At eighteen years old, I truly felt like I had beat brain cancer and its side effects. I graduated high school with a 4.0 GPA, top 3% of my class. I raised over $10,000 for brain cancer research through Head for the Cure. I got into my dream college, SMU, and secured two internships within the first two months of being on campus. All seemed good, until the limp started coming back. I fell out of my chair twice, stumbled into a tree. I started missing classes for headaches. I nearly passed out walking to class. That same year, I found out my brain tumor was growing back, and a brain cyst had developed in the cavity. I had brain surgery to insert an Ommaya reservoir to manually drain the cyst and did thirty rounds of proton therapy in the spring. The emotions came flooding back; I had hit a new low.

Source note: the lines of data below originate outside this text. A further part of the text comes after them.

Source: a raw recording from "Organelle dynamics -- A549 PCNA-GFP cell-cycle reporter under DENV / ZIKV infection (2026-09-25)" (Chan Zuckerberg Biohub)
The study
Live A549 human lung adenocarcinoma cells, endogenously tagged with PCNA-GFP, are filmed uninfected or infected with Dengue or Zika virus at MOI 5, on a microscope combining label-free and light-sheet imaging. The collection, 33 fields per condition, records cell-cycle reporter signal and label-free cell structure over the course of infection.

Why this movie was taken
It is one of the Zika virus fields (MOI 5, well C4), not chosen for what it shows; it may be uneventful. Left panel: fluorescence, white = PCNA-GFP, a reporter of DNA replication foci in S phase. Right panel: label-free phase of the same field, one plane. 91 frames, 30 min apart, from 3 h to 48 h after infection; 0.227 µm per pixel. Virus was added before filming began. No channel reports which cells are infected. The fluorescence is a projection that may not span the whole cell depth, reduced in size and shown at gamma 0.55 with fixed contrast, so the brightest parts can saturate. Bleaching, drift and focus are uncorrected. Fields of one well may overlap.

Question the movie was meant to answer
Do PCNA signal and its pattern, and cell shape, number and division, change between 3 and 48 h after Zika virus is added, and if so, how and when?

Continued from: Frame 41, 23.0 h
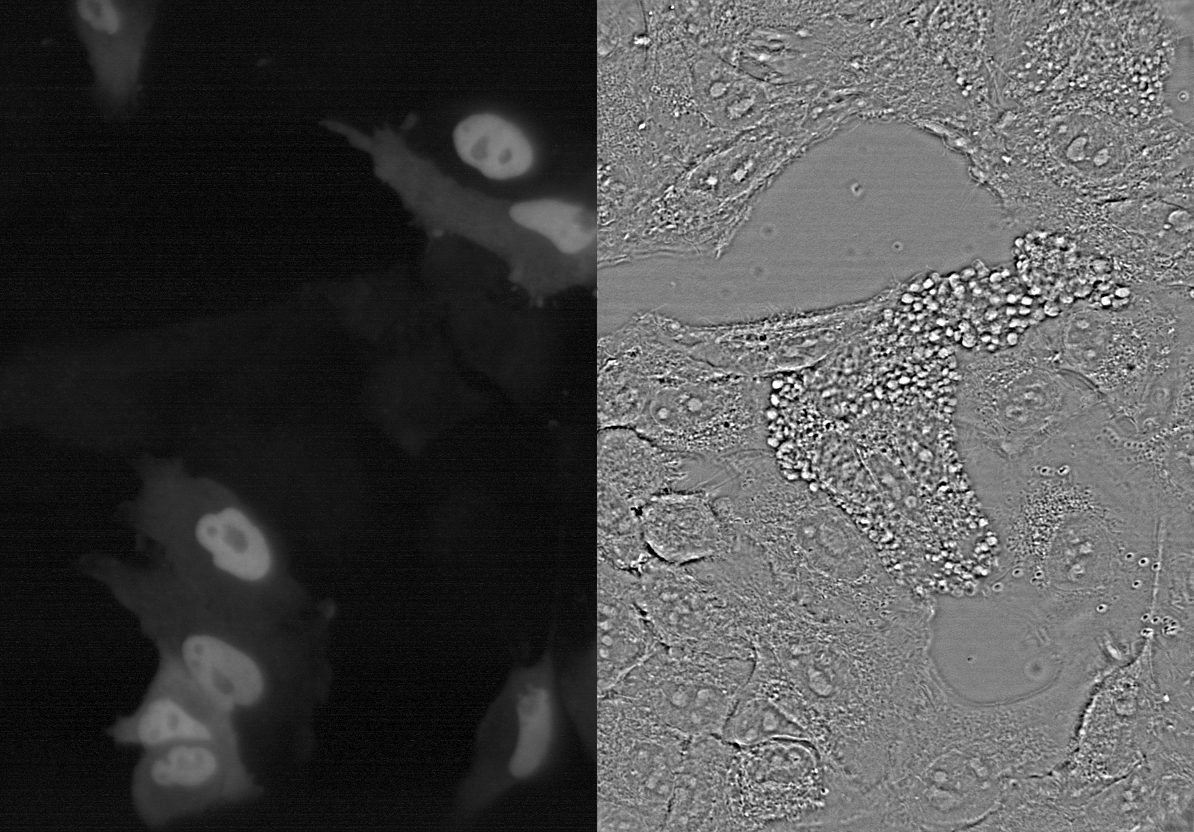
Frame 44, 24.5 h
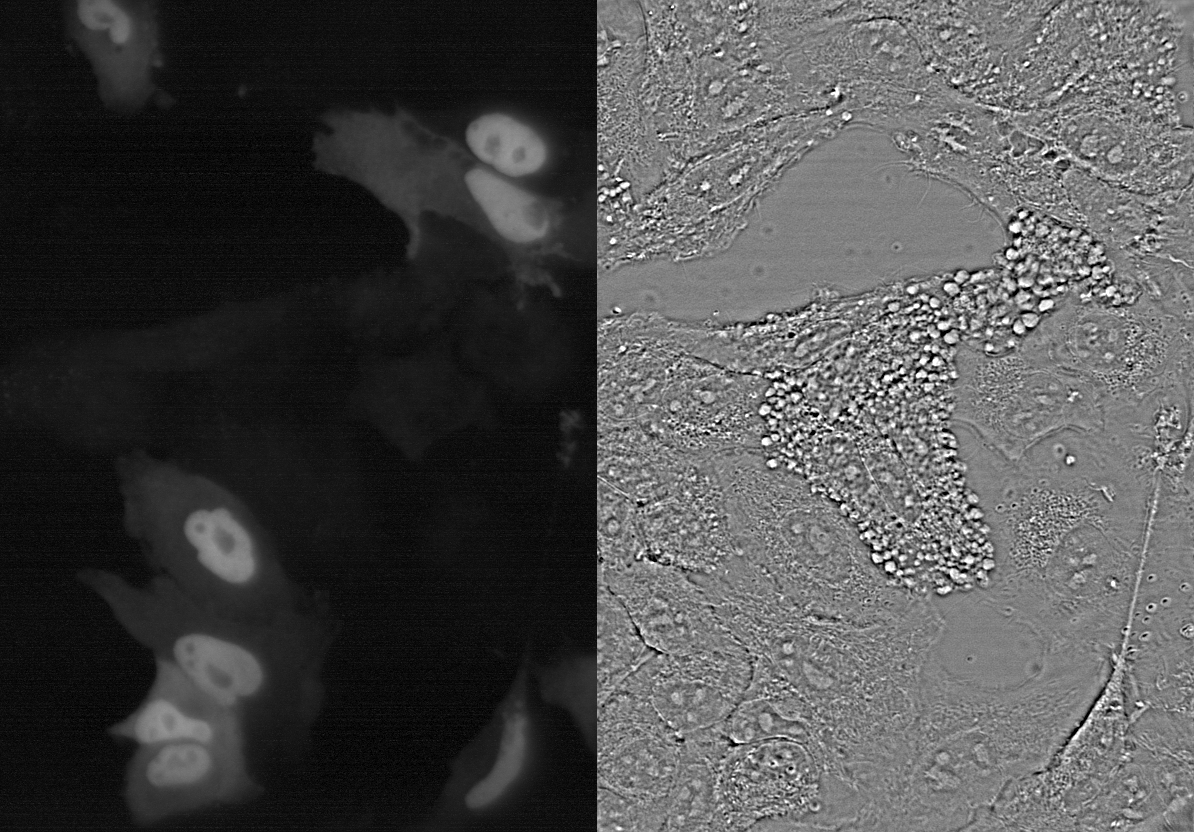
Cells are mainly migrating and re-spreading in this interval, and I see no new mitotic rounding. The labelled cell along the upper gap turns its pointed front into a broad lamella by 24.5 h, and its tapered nucleus follows while ragged protrusions remain at its side and rear. This fits actin-driven spreading into free space, with the nucleus drawn along behind.

The lower daughter of the edge division becomes strongly stretched. Its body and curved nucleus shift away from a long thin process whose ruffled tip, carrying PCNA-GFP from 23.5 h, changes shape with little net advance. The tip is probably still adherent, so the moving body pulls the process out.

The compact cell at the left edge flattens by 23.5 h, as expected after division. The droplet band along the gap stays coarse about three hours after its cells probably divided, so temporary crowding explains it less well.

No labelled nucleus has shown clear S-phase foci in 21.5 h. Blur is an unlikely reason, since foci are obvious in uninfected fields filmed the same way. The smooth nuclei hold about as much PCNA as uninfected cells soon after division, and about a third of that in G2, so these few cells probably sit in G1. Cell death is not evident.

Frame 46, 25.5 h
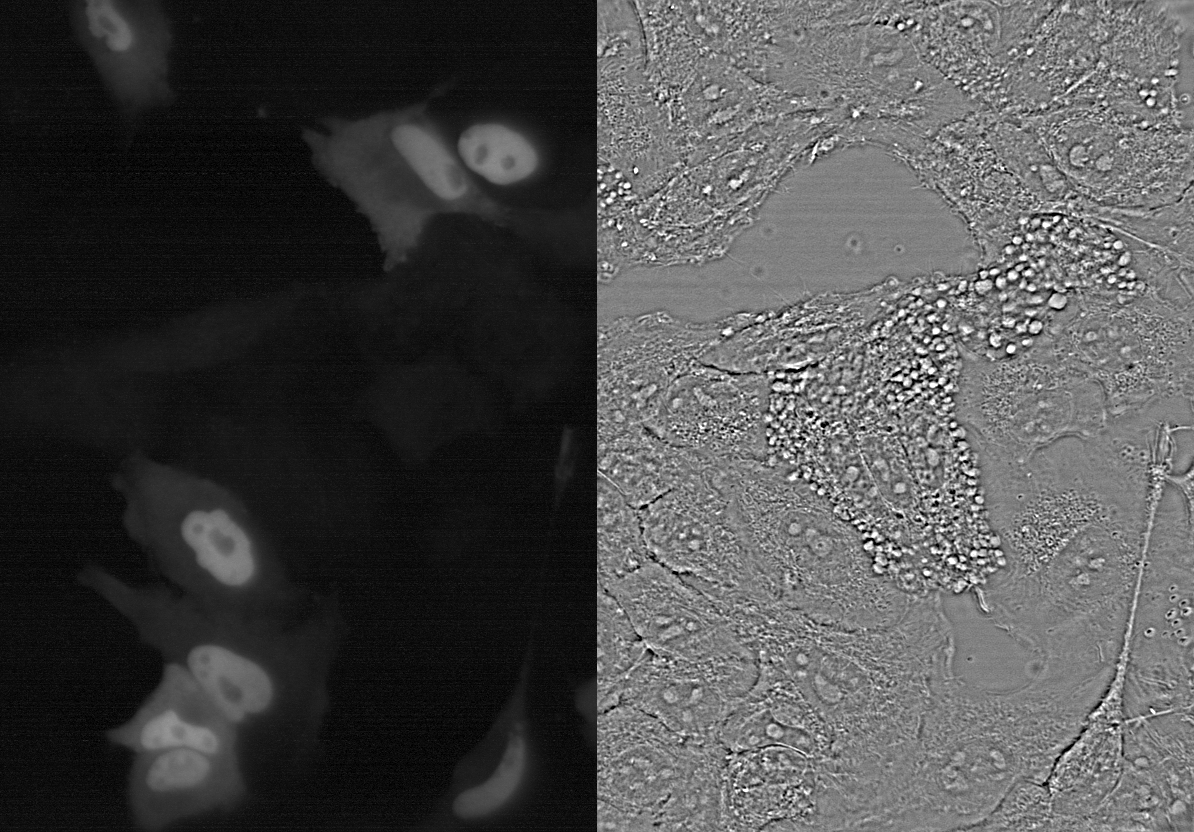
The labelled cell at the upper gap finishes a migration step, its rear catching up with its front. Its broad lamella advances little, but the nucleus slides forward beside its neighbour's, narrowing into a rod with smooth PCNA-GFP, most of the movement coming by 25.0 h. The ragged rear protrusions shrink, then disappear by 25.5 h. This fits actomyosin-driven nuclear movement and release of rear adhesions.

The stretched edge daughter keeps its long process, but the ruffled tip narrows to a thin streak by 25.5 h as the curved nucleus shifts slightly farther away. The tip is probably losing its lamella under tension while remaining attached.

Both gaps narrow as neighbours spread into them. In the dense mass, nuclei become easier to see between droplets, and the band above it loosens into separated droplets. Slow re-spreading may therefore explain some of the lingering crowding I questioned at 24.5 h.

I see no new mitotic rounding, clear S-phase foci or cell death.

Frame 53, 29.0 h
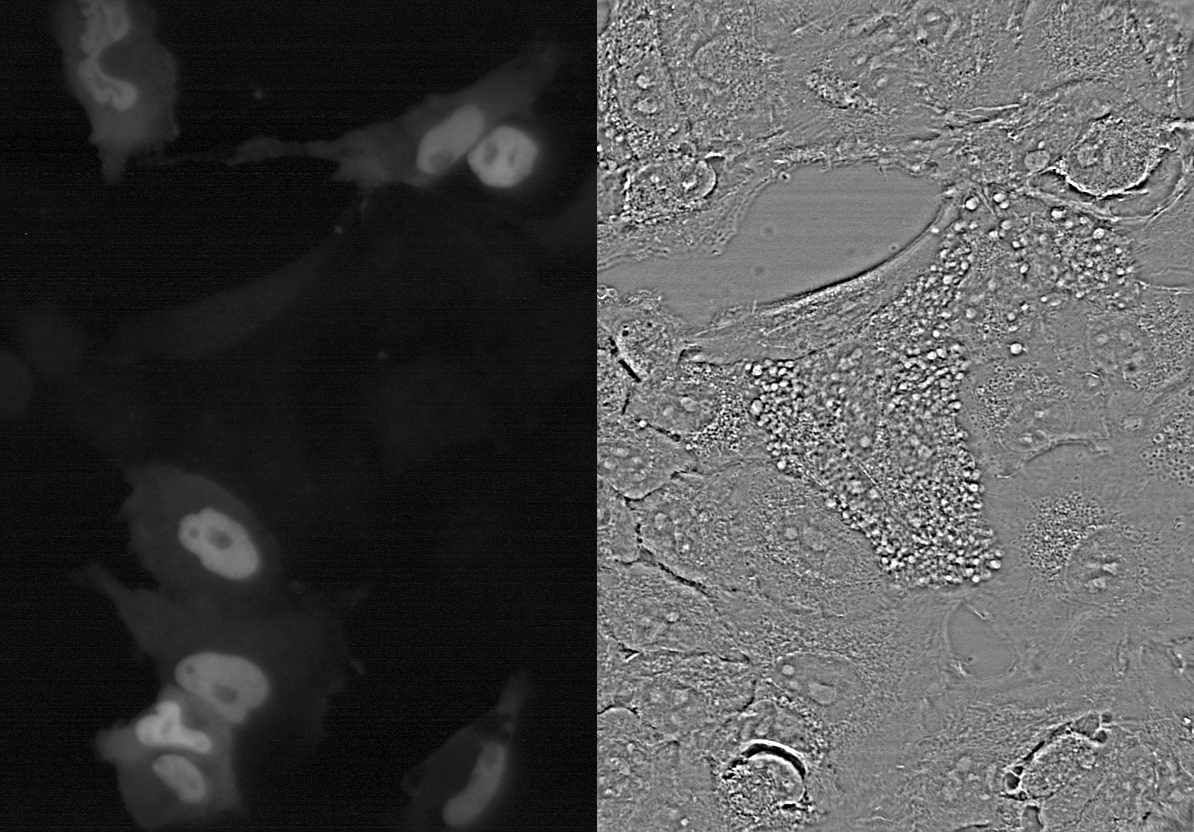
Four cells thicken around intact nuclei from about 27 to 28 h, the clearest hint so far of cytopathic change. Dark and bright crescents outline the perinuclear region of the smooth-nucleus cell at the upper right, an unlabelled cell left of the upper gap, the edge daughter, and the lower of the compact cell's two daughters. PCNA-GFP stays nuclear in the labelled ones, arguing against mitotic rounding. In other work Zika gathers ER into a perinuclear replication compartment [PMC10754076]; such a mass would also fit the deeply curved nucleus at the top and the lobed nucleus of the upper of the two sisters, but crowding or contraction could explain these changes.

Division continues: a sphere at the left edge at 28.5 h becomes two bodies by 29.0 h, probably daughters.

The labelled cell at the upper gap abandons its lamella. Its nucleus rotates as its body lengthens away from the gap, while a thin process grows along the margin. The stretched daughter's process recoils between 26.0 and 26.5 h, supporting tension on an adherent tip, and the cell's thickening follows within the hour.

Droplets above the dense mass disperse, favouring slow re-spreading. I see no clear S-phase foci.

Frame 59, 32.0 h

At nineteen years old, I gave myself time to process the recurrence: having to make the decision on which treatment option would cause the least amount of side effects in thirty years, coping with new side effects like memory loss and lowered processing speeds, jealousy towards those who have a normal childhood and college experience. By grieving, I allowed myself to look forward, with an added drive to find a cure for brain cancer through Head for the Cure. Yet again, all seemed good, until the limp came back. I could no longer hold a pencil. I had excruciating neck and shoulder pain, crying myself to sleep nearly every night.
At nineteen years old, I found out the brain cyst was growing back. The Ommaya reservoir we had previously inserted did not work when trying to drain the cyst, and I needed another surgery. After the surgery and cyst drain, I could feel my arm and leg again, and I had so much more energy; I was back to my normal self. And then the symptoms started up and the cyst filled back up a month later, and then again a month later, and then again a month later…
I am twenty years old now. I had the most recent cyst drain five days ago, with over 150ml of cystic fluid drained out of my brain to date. The cyst fills to the size of a golf ball within two weeks and starts causing side effects like complete loss of feeling in my right side, daily morning headaches, and fatigue within five days. The doctors do not know when or if this will stop filling, or if the side effects are fully reversible.
For as long as I can remember, I have woken up with daily morning headaches. For the foreseeable future, I will wake up with daily morning headaches. Brain cancer robbed me of my childhood. Instead of being caught up in teenage drama, I was caught up in wondering if I was going to be alive in a month or what life would be like if every day was not an uphill battle.
No kid should have to go through what I went and am still going through. Kids deserve to be kids, and that’s why Childhood Cancer Awareness Month means so much to me. Because although reading stories like mine will not prevent 13 kids in the US from being diagnosed with brain cancer tomorrow, it will open an eye to the dire need of finding a cure. It will raise awareness to not be dismissive of symptoms, and to keep advocating for yourself and your child: if we had believed my headaches were just from allergies or that they would go away over time, who knows if I would be sharing my story with you today.
I am forever grateful for the doctors who listened, for my mom for being my advocate, and for Head for the Cure for giving me a voice when brain cancer tried to strip me away of one. Together, we will find a cure.